Retinitis pigmentosa is an inherited condition that has no treatment and inevitably causes blindness. — Filepic

Inherited retinal disease (IRD) affects people of all ages around the world.

Within the spectrum of IRD, retinitis pigmentosa is reported to be one of the common causes of blindness.

It is a debilitating condition that affects the retina and its functional response to light, with approximately two million people diagnosed worldwide.

Patients that suffer from retinitis pigmentosa gradually succumb to complete vision loss as there is currently no cure for this condition, although various supportive therapies are available.

In recent years, there has been scientific interest in the use of stem cells for the treatment of retinitis pigmentosa, including in Malaysia.

A phase I clinical study using Wharton's jelly-derived mesenchymal stem cells was carried out on two local patients – a 65-year-old man and a 57-year-old woman, who have both had the condition for over 20 years – starting in November 2020.

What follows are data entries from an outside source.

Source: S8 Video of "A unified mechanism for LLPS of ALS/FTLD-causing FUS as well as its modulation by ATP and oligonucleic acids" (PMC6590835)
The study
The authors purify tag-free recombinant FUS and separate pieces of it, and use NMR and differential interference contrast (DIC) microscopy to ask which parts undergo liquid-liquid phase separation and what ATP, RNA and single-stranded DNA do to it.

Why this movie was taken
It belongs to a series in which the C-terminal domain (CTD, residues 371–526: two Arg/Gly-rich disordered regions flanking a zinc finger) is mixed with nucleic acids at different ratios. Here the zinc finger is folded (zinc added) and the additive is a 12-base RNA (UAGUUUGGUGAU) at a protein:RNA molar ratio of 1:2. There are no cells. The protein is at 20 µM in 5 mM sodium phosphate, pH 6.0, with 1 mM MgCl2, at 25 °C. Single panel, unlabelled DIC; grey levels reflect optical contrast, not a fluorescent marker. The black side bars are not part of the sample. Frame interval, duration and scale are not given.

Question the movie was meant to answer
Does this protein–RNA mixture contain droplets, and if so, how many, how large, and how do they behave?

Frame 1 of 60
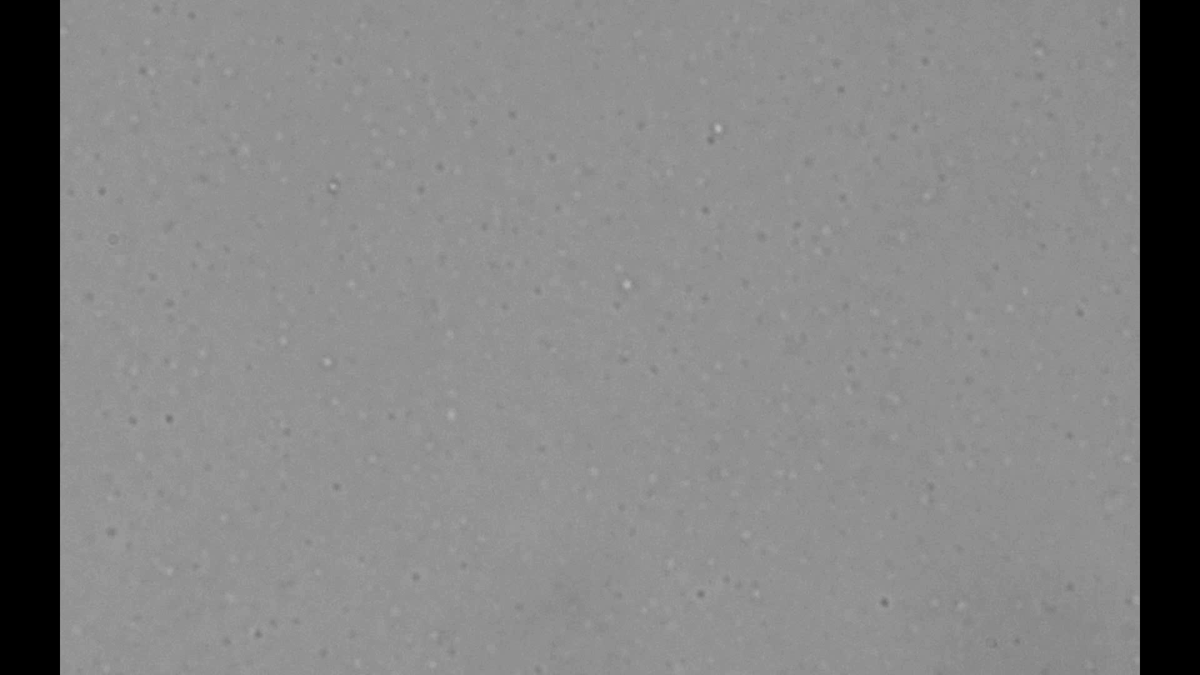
The mixture has already demixed, at least in part: many tiny condensed bodies, most likely droplets rich in FUS CTD and RNA, are suspended in a dilute solution of the same molecules. The CTD carries two flexible Arg/Gly-rich regions around a folded zinc finger. In FUS, nucleic acids engage Arg and Lys through phosphates and bases, and the zinc finger has been solved bound to UGGUG, a sequence within this 12-mer (PMC11346406). An RNA that contacts several CTDs can crosslink them into a liquid network. The CTD alone is reported not to phase separate; RNA first induces droplets and then, at higher amounts, dissolves them (PMC11346406, PMC11048592). RNA is therefore the probable cause of these bodies, and the 1:2 ratio tests where on that rise-and-fall curve this mixture sits.

Here the bodies are numerous but small, separate and scattered throughout the field, with no large spheres or connected network. Similar spots look darker or brighter than the medium, probably because they float at different focal heights, so this need not mean two kinds of particle. The small size could reflect early growth, slow fusion or partial dissolution by RNA. One frame cannot separate these, nor prove the bodies are liquid; their motion and any merging will be the test.

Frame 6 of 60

Mesenchymal stem cells are multipotent stem cells with self-renewing capacities and are able to differentiate into multiple cell types such as fat cells, cartilage cells, bone cells, muscle cells and more.

They also contain immunomodulatory properties and paracrine effects, which can potentially restore photoreceptor cells, i.e. the cells that are responsible for the ability to see.

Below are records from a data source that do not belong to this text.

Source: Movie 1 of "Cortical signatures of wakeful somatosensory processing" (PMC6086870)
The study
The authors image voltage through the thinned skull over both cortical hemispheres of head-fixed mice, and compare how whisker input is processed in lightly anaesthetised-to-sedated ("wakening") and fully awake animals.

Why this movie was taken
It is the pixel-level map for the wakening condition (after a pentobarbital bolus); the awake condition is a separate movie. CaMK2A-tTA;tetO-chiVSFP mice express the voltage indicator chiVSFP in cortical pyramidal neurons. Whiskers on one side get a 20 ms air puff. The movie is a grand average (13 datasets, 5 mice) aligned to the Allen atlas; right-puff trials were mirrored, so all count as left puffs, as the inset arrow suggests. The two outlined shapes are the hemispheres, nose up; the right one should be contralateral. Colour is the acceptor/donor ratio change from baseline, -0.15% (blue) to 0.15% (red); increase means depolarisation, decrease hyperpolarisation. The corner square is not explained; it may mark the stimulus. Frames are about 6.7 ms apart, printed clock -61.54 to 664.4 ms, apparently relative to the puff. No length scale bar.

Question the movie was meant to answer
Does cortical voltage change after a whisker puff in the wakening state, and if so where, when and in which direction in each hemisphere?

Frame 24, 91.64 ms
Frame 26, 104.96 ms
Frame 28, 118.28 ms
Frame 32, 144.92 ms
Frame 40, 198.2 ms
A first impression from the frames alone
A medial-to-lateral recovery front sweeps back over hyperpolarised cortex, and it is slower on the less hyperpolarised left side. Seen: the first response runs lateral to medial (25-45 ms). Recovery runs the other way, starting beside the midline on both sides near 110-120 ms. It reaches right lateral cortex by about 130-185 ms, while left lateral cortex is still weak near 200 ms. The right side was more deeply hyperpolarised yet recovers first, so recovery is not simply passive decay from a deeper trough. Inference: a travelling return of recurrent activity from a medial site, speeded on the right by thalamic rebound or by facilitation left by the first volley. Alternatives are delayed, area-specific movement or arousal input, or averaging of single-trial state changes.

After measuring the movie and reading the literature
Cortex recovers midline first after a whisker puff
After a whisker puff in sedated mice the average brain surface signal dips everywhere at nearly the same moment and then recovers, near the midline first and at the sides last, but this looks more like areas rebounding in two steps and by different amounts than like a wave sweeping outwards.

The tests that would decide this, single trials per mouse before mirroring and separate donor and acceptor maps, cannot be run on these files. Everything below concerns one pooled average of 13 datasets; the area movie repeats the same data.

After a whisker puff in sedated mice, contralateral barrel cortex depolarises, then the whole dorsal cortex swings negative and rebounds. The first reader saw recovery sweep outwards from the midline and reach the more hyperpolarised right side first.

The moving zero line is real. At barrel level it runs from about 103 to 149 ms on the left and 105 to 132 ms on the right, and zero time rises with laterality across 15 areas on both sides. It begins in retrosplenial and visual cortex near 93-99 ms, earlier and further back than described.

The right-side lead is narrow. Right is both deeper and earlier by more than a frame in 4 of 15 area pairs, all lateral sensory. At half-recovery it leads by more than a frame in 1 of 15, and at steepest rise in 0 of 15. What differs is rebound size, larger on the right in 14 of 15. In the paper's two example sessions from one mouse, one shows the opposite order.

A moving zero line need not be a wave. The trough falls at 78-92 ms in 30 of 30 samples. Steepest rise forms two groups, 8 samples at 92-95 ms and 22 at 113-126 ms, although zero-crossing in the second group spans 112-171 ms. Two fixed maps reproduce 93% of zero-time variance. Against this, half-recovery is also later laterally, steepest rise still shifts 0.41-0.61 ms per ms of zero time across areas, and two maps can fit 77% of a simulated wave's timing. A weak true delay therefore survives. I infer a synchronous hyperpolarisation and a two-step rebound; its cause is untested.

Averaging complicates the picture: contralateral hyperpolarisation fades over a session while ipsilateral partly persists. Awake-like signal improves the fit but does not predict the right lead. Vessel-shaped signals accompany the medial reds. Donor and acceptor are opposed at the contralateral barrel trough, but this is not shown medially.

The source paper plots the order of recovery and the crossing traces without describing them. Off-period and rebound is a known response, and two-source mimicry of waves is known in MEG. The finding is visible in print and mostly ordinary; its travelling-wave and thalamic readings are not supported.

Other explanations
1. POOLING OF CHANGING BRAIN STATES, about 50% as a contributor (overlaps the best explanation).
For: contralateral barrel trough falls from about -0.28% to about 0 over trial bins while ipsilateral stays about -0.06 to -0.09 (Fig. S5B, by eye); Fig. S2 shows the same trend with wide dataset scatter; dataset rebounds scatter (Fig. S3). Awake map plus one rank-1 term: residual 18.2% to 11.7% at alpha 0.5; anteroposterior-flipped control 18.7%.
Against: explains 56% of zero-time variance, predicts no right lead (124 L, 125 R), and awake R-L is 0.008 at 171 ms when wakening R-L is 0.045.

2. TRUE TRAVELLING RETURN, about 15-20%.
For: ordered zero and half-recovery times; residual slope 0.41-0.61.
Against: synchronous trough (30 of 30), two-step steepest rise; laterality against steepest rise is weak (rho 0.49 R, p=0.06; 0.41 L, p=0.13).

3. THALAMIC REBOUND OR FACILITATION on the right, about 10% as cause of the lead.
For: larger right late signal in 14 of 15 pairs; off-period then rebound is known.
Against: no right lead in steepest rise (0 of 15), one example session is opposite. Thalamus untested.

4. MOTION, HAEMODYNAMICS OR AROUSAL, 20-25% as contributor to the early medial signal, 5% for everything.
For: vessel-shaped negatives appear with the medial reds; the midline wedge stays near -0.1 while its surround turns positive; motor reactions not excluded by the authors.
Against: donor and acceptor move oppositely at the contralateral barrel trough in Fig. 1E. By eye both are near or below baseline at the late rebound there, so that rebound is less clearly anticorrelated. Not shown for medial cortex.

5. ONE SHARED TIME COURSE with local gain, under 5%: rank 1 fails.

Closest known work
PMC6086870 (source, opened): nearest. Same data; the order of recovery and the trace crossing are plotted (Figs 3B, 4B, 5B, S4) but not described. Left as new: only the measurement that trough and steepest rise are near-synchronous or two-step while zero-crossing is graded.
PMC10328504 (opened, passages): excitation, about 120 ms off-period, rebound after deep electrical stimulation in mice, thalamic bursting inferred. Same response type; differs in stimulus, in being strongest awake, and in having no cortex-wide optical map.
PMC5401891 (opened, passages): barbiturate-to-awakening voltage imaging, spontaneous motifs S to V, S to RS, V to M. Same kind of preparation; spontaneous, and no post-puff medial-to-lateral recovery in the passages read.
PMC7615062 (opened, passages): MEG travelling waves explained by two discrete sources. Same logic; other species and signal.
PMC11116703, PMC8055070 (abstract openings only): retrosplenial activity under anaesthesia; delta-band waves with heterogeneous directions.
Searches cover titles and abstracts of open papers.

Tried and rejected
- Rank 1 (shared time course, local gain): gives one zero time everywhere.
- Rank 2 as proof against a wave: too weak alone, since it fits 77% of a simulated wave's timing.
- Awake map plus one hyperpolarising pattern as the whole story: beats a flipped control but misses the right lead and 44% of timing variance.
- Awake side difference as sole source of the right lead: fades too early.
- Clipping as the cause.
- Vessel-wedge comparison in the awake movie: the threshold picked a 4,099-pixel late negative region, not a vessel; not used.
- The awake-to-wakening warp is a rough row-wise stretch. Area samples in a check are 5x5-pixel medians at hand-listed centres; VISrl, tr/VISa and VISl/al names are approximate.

In retinitis pigmentosa, there is a significant loss of these cells, which leads to permanent loss of vision.

In the study, which was published in the Medical Journal of Malaysia last September (2022), the mesenchymal stem cells were injected into an area known as the subtenon space, deep within the eye cavity.

After four injections and a year of follow-up, both patients did not suffer any further deterioration to their vision and visual field, nor did they experience any adverse side effects from the injections.

Says co-lead investigator Datuk Dr Nor Shahidah Khairullah: “Our report indicates one patient showed the ability to identify and appreciate colours that he was not able to distinguish previously.

"After treatment, both patients can now enjoy the colourful world with more definitive brightness, improvement in vision precision on estimated distance and incoming vehicles in real road conditions, and clearer vision, especially during first half of the day.”

Co-lead investigator Angelina Tiah notes that the promising results of this initial study allows them to now move into phase 2 clinical trials for this treatment.

Phase 2 clinical trials involve a larger group of patients, and further tests the safety and effectiveness of a particular treatment.

Tiah is the chief scientist at local biopharmaceutical company Cellaax Therapy, while Dr Nor Shahidah is the company's medical advisor.

The treatments were administered by Hospital Shah Alam Department of Ophthalmology head and consultant ophthalmologist Datuk Dr Nor Fariza Ngah, and her colleague, consultant ophthalmologist Dr Roslin Azni Abdul Aziz.